Additionally, as Green Philly reported in September 2020, trucks lack onboard GPS. Routes are assigned by paper spreadsheet, making it virtually impossible to adapt to changing waste patterns in a timely manner. This leads to crises such as the one Philadelphia experienced in the summer of 2020, when the pandemic caused waste volumes to increase and caught a flat-footed Streets Department unable to collect the trash and recycling—in some neighborhoods, for over a month.
Finally, a chronically understaffed Recycling Office with no planning capacity makes it impossible for the City to simply keep up with recycling, let alone innovate to mitigate future crises. Over the past two decades, the Recycling Office has averaged 1-2 personnel (and sometimes zero) for a city of 1.5 million people. For comparison, San Antonio, which is comparably sized, boasted a recycling staff of twenty-two pre-pandemic. It’s no wonder that Philadelphia’s recycling system is broken when, at times, there is literally no one there to manage it.
The Market
Let’s say that, somehow, recyclable materials do make it through the material recovery facility that the City contracts with. There’s no guarantee that these materials are actually recycled. At its heart, recycling is an economic system. Recycled materials are commodities, and the prices for those commodities fluctuate due to market conditions and good old supply and demand. If markets find a use for recycled materials (such as in the cases of aluminum, cardboard, and plastics #1 and #2), and they’re worth an attractive price, then they get recycled. If the markets don’t work in a recycled material’s favor, then it gets scrapped.
Going back to pre-2018, when most of Philadelphia’s recycling was headed for China, only about 9% of the plastic produced was actually recycled, according to PBS Frontline. Our current system is run by vertically-integrated waste management companies that also own landfills and incinerators, and they don’t make money by finding real value for the material.
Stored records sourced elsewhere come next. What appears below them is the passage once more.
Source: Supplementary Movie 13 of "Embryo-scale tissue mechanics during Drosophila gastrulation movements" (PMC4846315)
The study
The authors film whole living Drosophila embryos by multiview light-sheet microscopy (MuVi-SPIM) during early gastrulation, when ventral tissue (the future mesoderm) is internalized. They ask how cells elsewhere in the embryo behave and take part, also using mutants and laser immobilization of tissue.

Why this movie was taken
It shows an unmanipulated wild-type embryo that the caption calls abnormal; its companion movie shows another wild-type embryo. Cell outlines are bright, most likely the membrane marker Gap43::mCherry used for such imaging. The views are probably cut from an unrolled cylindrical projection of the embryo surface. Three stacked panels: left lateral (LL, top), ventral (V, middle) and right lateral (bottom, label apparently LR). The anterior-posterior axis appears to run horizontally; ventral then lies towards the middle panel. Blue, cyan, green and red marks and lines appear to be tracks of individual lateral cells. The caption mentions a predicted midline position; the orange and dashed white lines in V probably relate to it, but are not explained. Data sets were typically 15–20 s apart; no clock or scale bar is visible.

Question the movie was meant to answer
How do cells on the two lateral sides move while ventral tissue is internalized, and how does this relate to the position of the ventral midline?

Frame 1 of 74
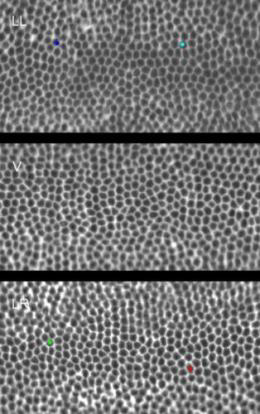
The embryo is a single epithelial sheet wrapped around a yolk core, at or near the end of cellularization and not yet visibly folding. Membrane outlines, probably Gap43::mCherry, show small, rounded-to-hexagonal cells of similar apical size on the ventral side and both flanks, with no furrow and no stretched rows.

The cells look alike, but from other work their fates already differ. Ventral cells express Twist and Snail, which act through Fog signalling and Rho to drive pulses of apical actomyosin. Adherens junctions link these contractile networks, so the ventral cells constrict together, the sheet buckles inward and the mesoderm is internalized. Lateral cells constrict little; they are known to shift ventrally and, nearest the mesoderm, to stretch, while dorsal cells later widen. The surface must therefore be resupplied from the sides as the ventral cells leave it.

Here the ventral cells show no clear band of constriction, so that contraction has either not begun or is too weak to reshape apices. The tracked cells, two per flank, give starting positions. If both flanks yield equally, they should converge symmetrically on the ventral midline; unequal movement would shift where the furrow closes, possibly the abnormality the caption means.

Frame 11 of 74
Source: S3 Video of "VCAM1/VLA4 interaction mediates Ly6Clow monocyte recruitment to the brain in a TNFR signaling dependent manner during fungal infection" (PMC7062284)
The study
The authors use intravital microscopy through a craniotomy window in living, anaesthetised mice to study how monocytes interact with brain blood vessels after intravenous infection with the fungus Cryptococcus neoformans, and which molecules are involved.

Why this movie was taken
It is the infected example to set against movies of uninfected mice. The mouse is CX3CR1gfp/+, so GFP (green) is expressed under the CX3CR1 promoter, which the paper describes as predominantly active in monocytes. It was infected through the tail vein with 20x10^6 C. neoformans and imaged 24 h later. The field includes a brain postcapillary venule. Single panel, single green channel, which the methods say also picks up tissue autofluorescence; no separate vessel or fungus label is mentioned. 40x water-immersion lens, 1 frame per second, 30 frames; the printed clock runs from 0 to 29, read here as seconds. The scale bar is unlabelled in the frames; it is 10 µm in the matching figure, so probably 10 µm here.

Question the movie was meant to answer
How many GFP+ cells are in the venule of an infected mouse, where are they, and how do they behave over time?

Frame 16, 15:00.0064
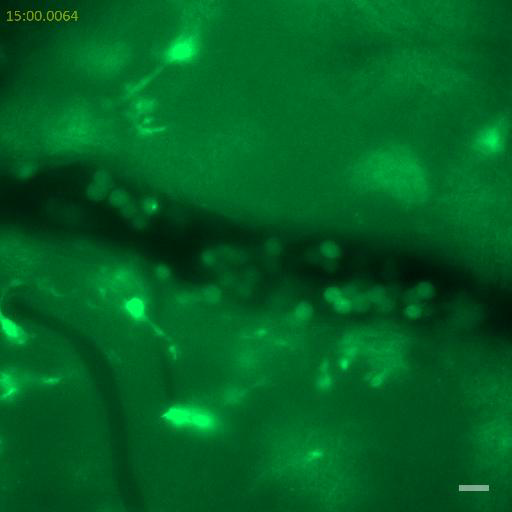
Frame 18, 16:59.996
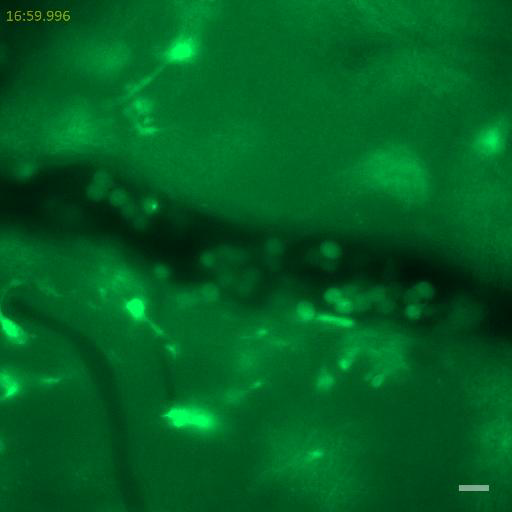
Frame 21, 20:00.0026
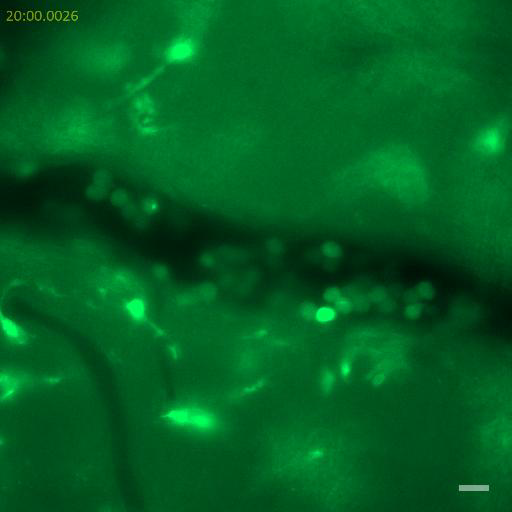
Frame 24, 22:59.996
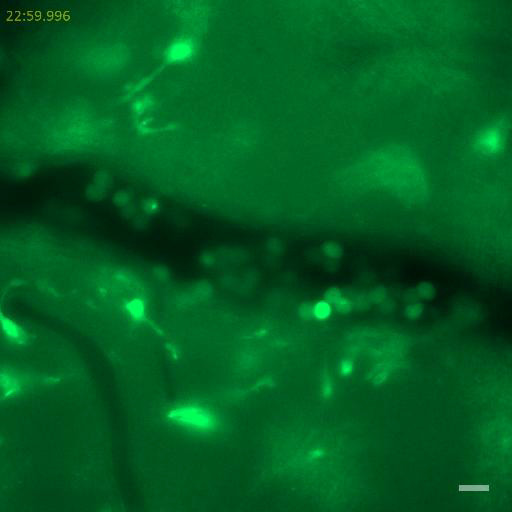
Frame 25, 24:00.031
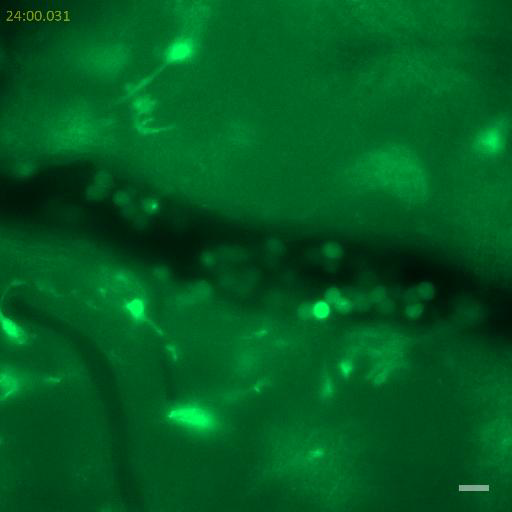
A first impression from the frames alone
A bright GFP+ rod appears within one minute and takes about five minutes to round up. Seen: nothing is at this site in frame 17. A rod about 12 µm long and 2-3 µm wide (if the bar is 10 µm) lies there in frame 18, then shortens, thickens and brightens each minute until it is a sphere about 5.5-6 µm across by frames 22-24. The end beside the round neighbour stays nearly fixed while the far end draws in. Known: leukocytes squeezed through capillaries become sausage-shaped and then recover. Inference: this is one whole cell that was moulded by a narrow vessel and delivered to the venule margin. Minutes of visible relaxation suggest a stiff or viscous cortex, or a cell leaving a capillary mouth gradually. If so, some wall-associated cells in infected venules may arrive from side capillaries rather than by tethering and rolling from the main flow.

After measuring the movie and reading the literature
Rod-shaped blood cell rounds up beside vein wall
In one infected mouse, one bright immune cell appeared as a thin rod at the edge of a brain venule, rounded into a ball over about five minutes and was gone within ten; why it was rod-shaped was not tested, but its rounding is ordinary for a soft cell.

This is one cell in one movie, and the cause of its shape is untested: there is no plasma label, no z-stack and no uninfected comparison at the same frame rate. No capillary shadow is evident at the site.

What is seen is clear. The lower venule margin is empty in frame 17; in frame 18 a sharp rod lies there. Taking the bar as 10 um, it is about 14 um long and 3 um wide, with nearly constant width. Over the next five frames it shortens and thickens into a sphere of about 6.5 um. The clock counts minutes, so this takes about five minutes. Aspect ratio falls from 4.1 to about 1 with a time constant of 1.5 min, although width alone fits a slower 3.3 +/- 1.0 min.

Total fluorescence in a fixed box is complete when the rod appears and does not rise; it falls 9-26%, partly through clipping. A tighter mask rises by about a quarter, and modelled volume by 1.7-fold. Conservation is therefore approximate, but several-fold growth is excluded and a gradual rise into focus is unlikely. The tissue does not drift.

Two details change the story. The sphere drifts slightly toward the lumen and vanishes between frames 27 and 28, with no comparable cell appearing elsewhere: a ten-minute visitor, not a lasting recruit. And in frame 18 a fainter extension overlaps the round neighbour and is gone a minute later, so the near end was not wholly fixed.

The shape change is ordinary. In S9, one monocyte already inside a venule goes from aspect ratio 2.5 to about 1.2 with a time constant of 1.7 min. T cells expelled from micropipettes round up in 1-2 min when naive and 3-5 min when activated. No specially stiff cell is needed.

The origin is inferred. A uniform 3 um cylinder looks capillary-moulded, and the paper reports rod-shaped monocytes in capillaries. Against this, no approach is seen, the rod lies nearly along the wall, and none of five other movies shows a rod arrival. Moulding in a narrow vessel (about 45%) is barely ahead of stretching or crawling along the wall (about 42%).

The source paper shows the ingredients but, in what I read, not this event. It is a neat example of known cell mechanics. Plasma dye and 5-10 s stacks would show whether a capillary opens here.

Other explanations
1. Luminal arrival from the main stream, stretched along the wall by flow or crawling, then rounding (about 42%). For: S9 (1 cell) rounds with a similar time constant in a venule; rod nearly parallel to wall; sudden arrival and departure. Against: S9 begins at aspect ratio 2.5, not 4.1; the S3 rod is unusually uniform in width. S9's history before frame 1 is unknown.
2. Flattened adherent cell seen edge-on, rounding before detachment (about 7%). For: it leaves soon after rounding; modelled volume would be too low for the rod if it were a cylinder. Against: a 12-14 um disc seen edge-on should be deep and bright in a wide-field-like image, but the rod is dimmer than the sphere and box signal is not higher than 1.1-1.4 times the sphere's clipped value; it was absent a minute before.
3. A rod rotating end-on or rising into focus (about 3%). Against: width doubles from 3.1 to 6.4 um; edges are sharp from frame 18; signal is complete at once. No z-stack exists to exclude it.
4. Motion smear or camera artefact (<1%). S5 frame 2 shows what looks like a one-frame streak, but the S3 object shortens over six frames, is narrower than the sphere, and the tissue does not drift.
5. Perivascular or microglial cell (<3%). Arrival and loss within one frame do not fit.

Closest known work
Nearest: PMC7062284 (opened, source): rod-shaped monocytes in brain capillaries and one elongated cell rounding in a venule; it does not show or discuss arrival of a rod at a venule margin. What is left as new is only this one event joining the two.
PMC10225623 (opened, keyword passages): T cells expelled from a micropipette recover a round shape in 1-2 min (naive) or 3-5 min (activated), and T-cell mechanics resemble a monocyte line; same process and time scale, but in vitro and T cells. It cites passive neutrophil recovery work, not opened.
PMC4778142 (opened, keyword passages): HL60 cells recover fully after a narrow constriction; in vitro.
PMC6008471 (opened, keyword passages): leukocyte adhesion is maximal near the capillary-to-postcapillary-venule transition and wall adhesion peaks just after an expansion; arrival from capillaries is an established idea, without single-cell rounding.
PMC5742122 and PMC5332504 (opened, keyword passages): patrolling or crawling monocytes and eventual detachment; no rod-to-sphere arrival in what was read.
PMC3898614 (not opened, abstract only): Ly6Clow monocytes are enriched in capillaries.

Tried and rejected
Motion blur, drift, repeated frames and refocusing. Seconds-scale reading of the clock (rejected). Several-fold growth in signal or volume (rejected; the modelled volume does rise 1.7-fold). The frame-27 volume (204 um3) is unreliable because the cell nears the crop edge and its threshold changes. Looking for the cell elsewhere before and after (none found). Side-capillary shadow in mean and SD images (none evident). Automatic wall fits failed near adherent cells, so wall angle is approximate. S9's summed signal is clipped and was not used for conservation; its frames 55 and 67 measure larger, overlapping objects and were not used.

They make money by collecting as much material as they can for a hefty tipping fee and finding the cheapest place possible to send the material.
The Solution
With Philadelphia’s broken process and market conditions, it’s quite apparent that the solution doesn’t exist in the current system. What’s needed is a system where the producer and consumer can work in an interdependent and mutually beneficial way. It’s a system where the consumer efficiently uses single materials and sends them back to the producer for reuse or recycling rather than throwing them in a catch-all bin, even a “recycling bin.” And what’s also needed are infrastructure and economically viable markets for the reuse and recycling of these materials.
We can fix this.
But the businesses in this marketplace can’t do it alone. Imagine if we were able to take even ten percent of the $45 million Philadelphia city government spends each year on trash and recycling and shifted that money to businesses operating with circular principles. That would be $4.5 million invested in circular businesses and our burgeoning circular economy.